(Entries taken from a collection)
____________________

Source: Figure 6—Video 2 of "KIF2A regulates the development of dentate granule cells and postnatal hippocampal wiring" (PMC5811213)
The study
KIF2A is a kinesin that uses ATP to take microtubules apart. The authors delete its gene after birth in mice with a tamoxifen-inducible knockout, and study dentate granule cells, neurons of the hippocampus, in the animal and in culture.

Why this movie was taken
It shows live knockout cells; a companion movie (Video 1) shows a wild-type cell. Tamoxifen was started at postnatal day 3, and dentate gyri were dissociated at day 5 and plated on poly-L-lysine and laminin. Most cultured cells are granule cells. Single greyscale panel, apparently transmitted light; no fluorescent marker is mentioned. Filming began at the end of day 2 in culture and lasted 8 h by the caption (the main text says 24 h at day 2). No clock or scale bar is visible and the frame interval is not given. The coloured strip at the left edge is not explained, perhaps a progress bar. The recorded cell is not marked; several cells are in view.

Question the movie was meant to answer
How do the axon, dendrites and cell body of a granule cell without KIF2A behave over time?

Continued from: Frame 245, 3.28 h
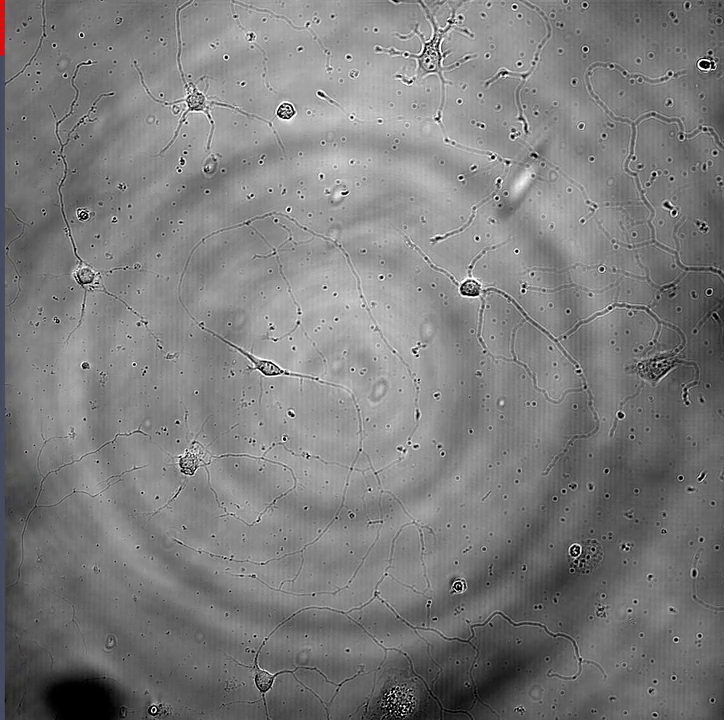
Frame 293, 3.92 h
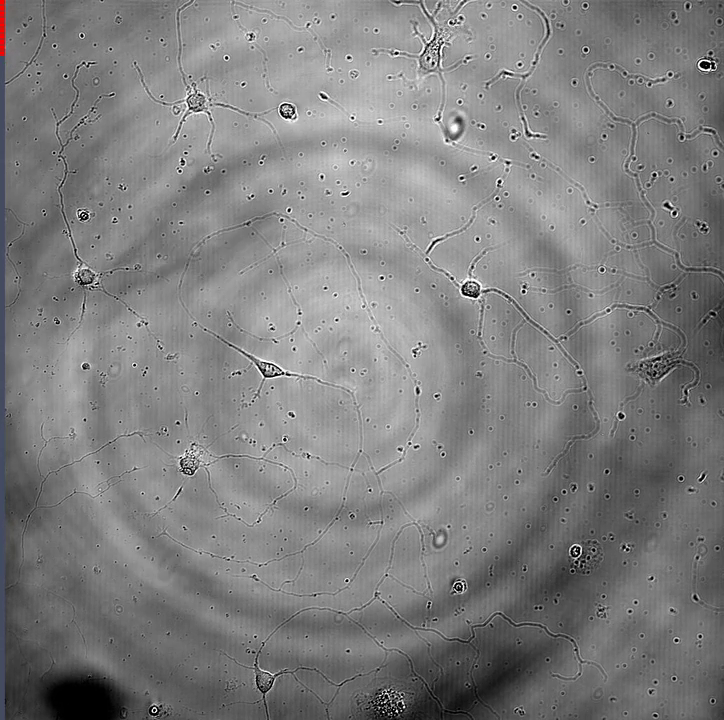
The spindle-shaped neuron is consolidating its young side growth and replacing one cell-body sprout with another. Its hooked twig wavers at first, forks late, then becomes one longer process curving up between the cell body and the loop's arc, probably because microtubules settled into one arm. The collateral's forked tip resolves early into a straight end past the inner branch and then mostly holds. It now joins the loop most strongly through the second sprout, while its original root looks faint.

Around the cell body, the loop-side process thickens. The slender underside process withdraws by about 3.5 h; a thicker one with a splayed tip then grows from nearly the same place. A failed first attempt followed by a sturdier one looks like filopodia being tested until microtubules enter. This would fit weakened restraint without KIF2A, but a wild-type cell could also add minor neurites.

The loop's main end withdraws, leaving a gap about midway, then bridges to the second process again, so even this long shaft cycles at its tip.

The upper multipolar neuron's thick branch resumes growth and now meets or overlaps the round-bodied neuron's long upper neurite. Near that neuron's cell body, short neurites lose or redistribute tips, so retraction continues too.

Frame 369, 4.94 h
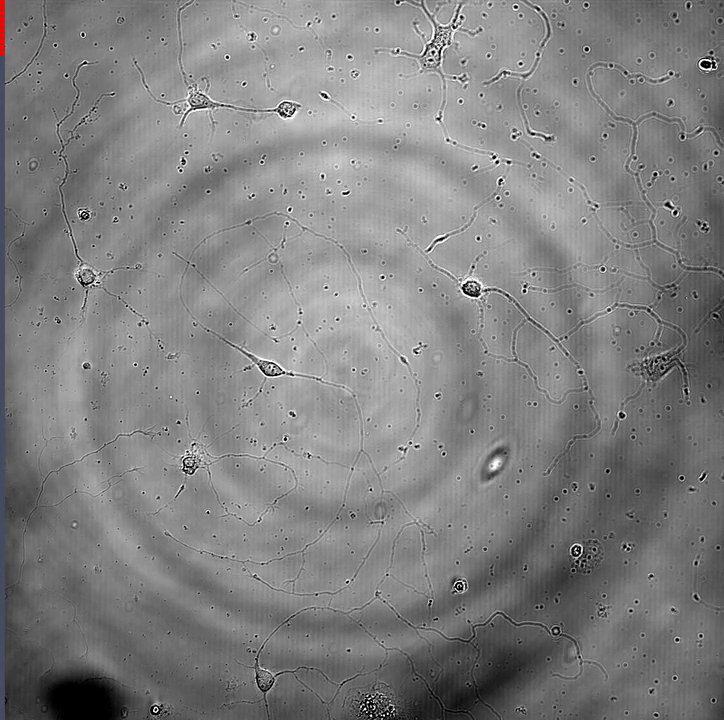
The spindle-shaped neuron is now putting its fastest visible growth into the hooked twig rather than its main shafts. The twig climbs between the cell body and the loop's arc and lays its growth cone on the arc at about 4.5 h. It then falls back, and crosses for good at about 4.85 h, so the cell's own neurite delays but does not stop it.

On the way, from about 4.3 h, the collateral's tip meets the twig's side. Over the next half hour the twig is repeatedly drawn into a kink at that point and straightens when the collateral lets go. Pulling of this kind means that two branches of one cell were really adhering, not just overlapping. The inner side branch also reaches the second process again. Collateral growth fits weakened length control without KIF2A, but a wild-type cell might match it.

The looping neurite itself declines distally: its swelling moves about one cell-body length back toward the cell body, leaving a thinner limb. Perhaps cytoplasm is being withdrawn as branches grow.

The upper-left multipolar neuron becomes more polarized. Its lower neurites shorten or thin, while its process toward the rounded cell straightens and thickens, and late on both cell bodies are drawn out along that line, probably by actomyosin tension across an adhesive link. The stippled cell's curled process also straightens.

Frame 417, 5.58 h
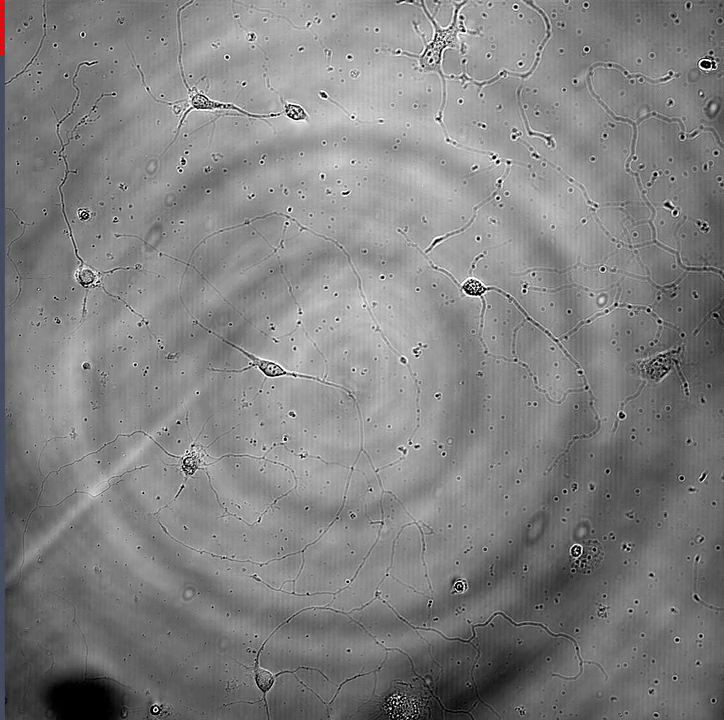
The spindle-shaped neuron is still putting its visible growth into secondary processes. The hooked twig lengthens steadily beyond the loop it crossed and bends outward, so its growth cone probably still finds traction while microtubules fill the shaft behind it. At the cell body, the loop-side process wavers with a forked tip, then becomes one straight, longer neurite. Its underside sibling thins to a faint strand but keeps its length, so it loses content rather than ground, perhaps through competition for membrane and tubulin.

The round-bodied neuron is starting to fail. Its short upper neurite breaks into pieces, its lower neurite is thin for much of the interval, and in the last ten minutes or so the branch linking it to the stippled cell turns into a row of beads and breaks at that cell. Early beading in one arbor suggests local collapse of transport and membrane support, with the cause unknown.

Elsewhere contacts are being made. Another cell's long neurite reaches the spiky, granular cell body by mid-interval and stays there, suggesting adhesion. A side process of the upper multipolar neuron meets its neighbour's neurite. The upper-left multipolar neuron puts out a long lower neurite again, so its apparent polarization was not lasting neurite loss. Its rounded partner shifts slightly outward and becomes spindle-shaped, which fits the start of movement and weakens my earlier suggestion that it was dying.

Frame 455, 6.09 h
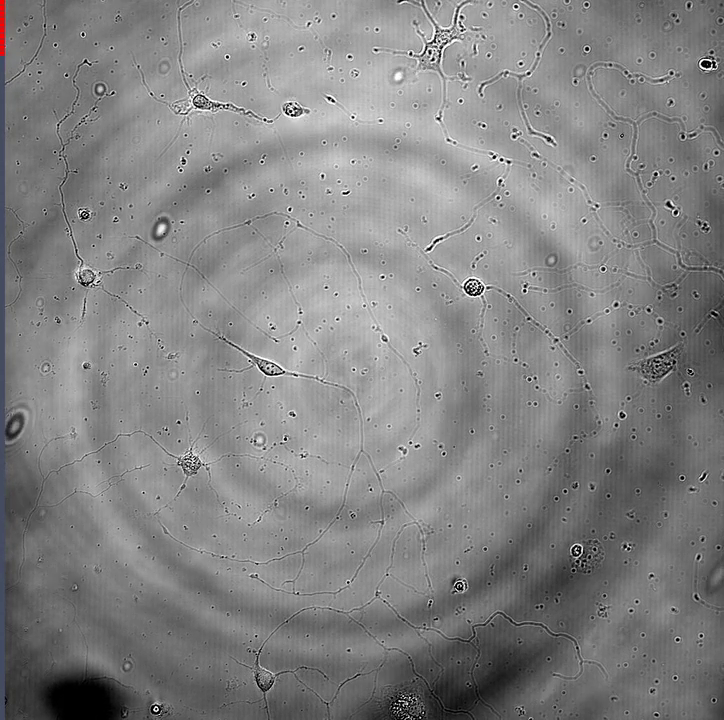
The round-bodied neuron is now degenerating. From about 5.6 h beading spreads from the branch that linked it to the stippled cell through its lower and thick neurites, and by the end its cell body is a granular sphere. Such beading usually means that axonal transport has failed and the microtubule and membrane scaffold is collapsing, perhaps through calcium-activated proteases. This is breakdown in place, unlike the tip withdrawals seen before. The looping neurite beside the spiky, granular cell also beads from mid-interval, and the stippled cell's long processes are reduced to beads and remnants. Nearby neurites stay sharp, so defocus is unlikely. Failure in three cells within about half an hour suggests a shared stress. In other work, deleting KIF2A in developing cortical neurons causes premature neurodegeneration [PMC9887042], but culture stress or light could do the same.

The spindle-shaped neuron survives. Its hooked twig reaches farthest at about 5.9 h, then loses nearly two cell-body lengths in about ten minutes, leaving a thin thread along its old path. Rapid retraction without KIF2A is thus possible, probably by actomyosin pulling. Its loop-side process forks, then shortens and thins. The upper-left multipolar neuron's partner rounds up briefly near the end, then points away again, while its link to that neuron narrows to a thread.

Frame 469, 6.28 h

____________________

**TASK PROMPT**
Scan the entries for lines holding the string "knockout", then copy every one of them.

**RESULT BELOW**
KIF2A is a kinesin that uses ATP to take microtubules apart. The authors delete its gene after birth in mice with a tamoxifen-inducible knockout, and study dentate granule cells, neurons of the hippocampus, in the animal and in culture.
It shows live knockout cells; a companion movie (Video 1) shows a wild-type cell. Tamoxifen was started at postnatal day 3, and dentate gyri were dissociated at day 5 and plated on poly-L-lysine and laminin. Most cultured cells are granule cells. Single greyscale panel, apparently transmitted light; no fluorescent marker is mentioned. Filming began at the end of day 2 in culture and lasted 8 h by the caption (the main text says 24 h at day 2). No clock or scale bar is visible and the frame interval is not given. The coloured strip at the left edge is not explained, perhaps a progress bar. The recorded cell is not marked; several cells are in view.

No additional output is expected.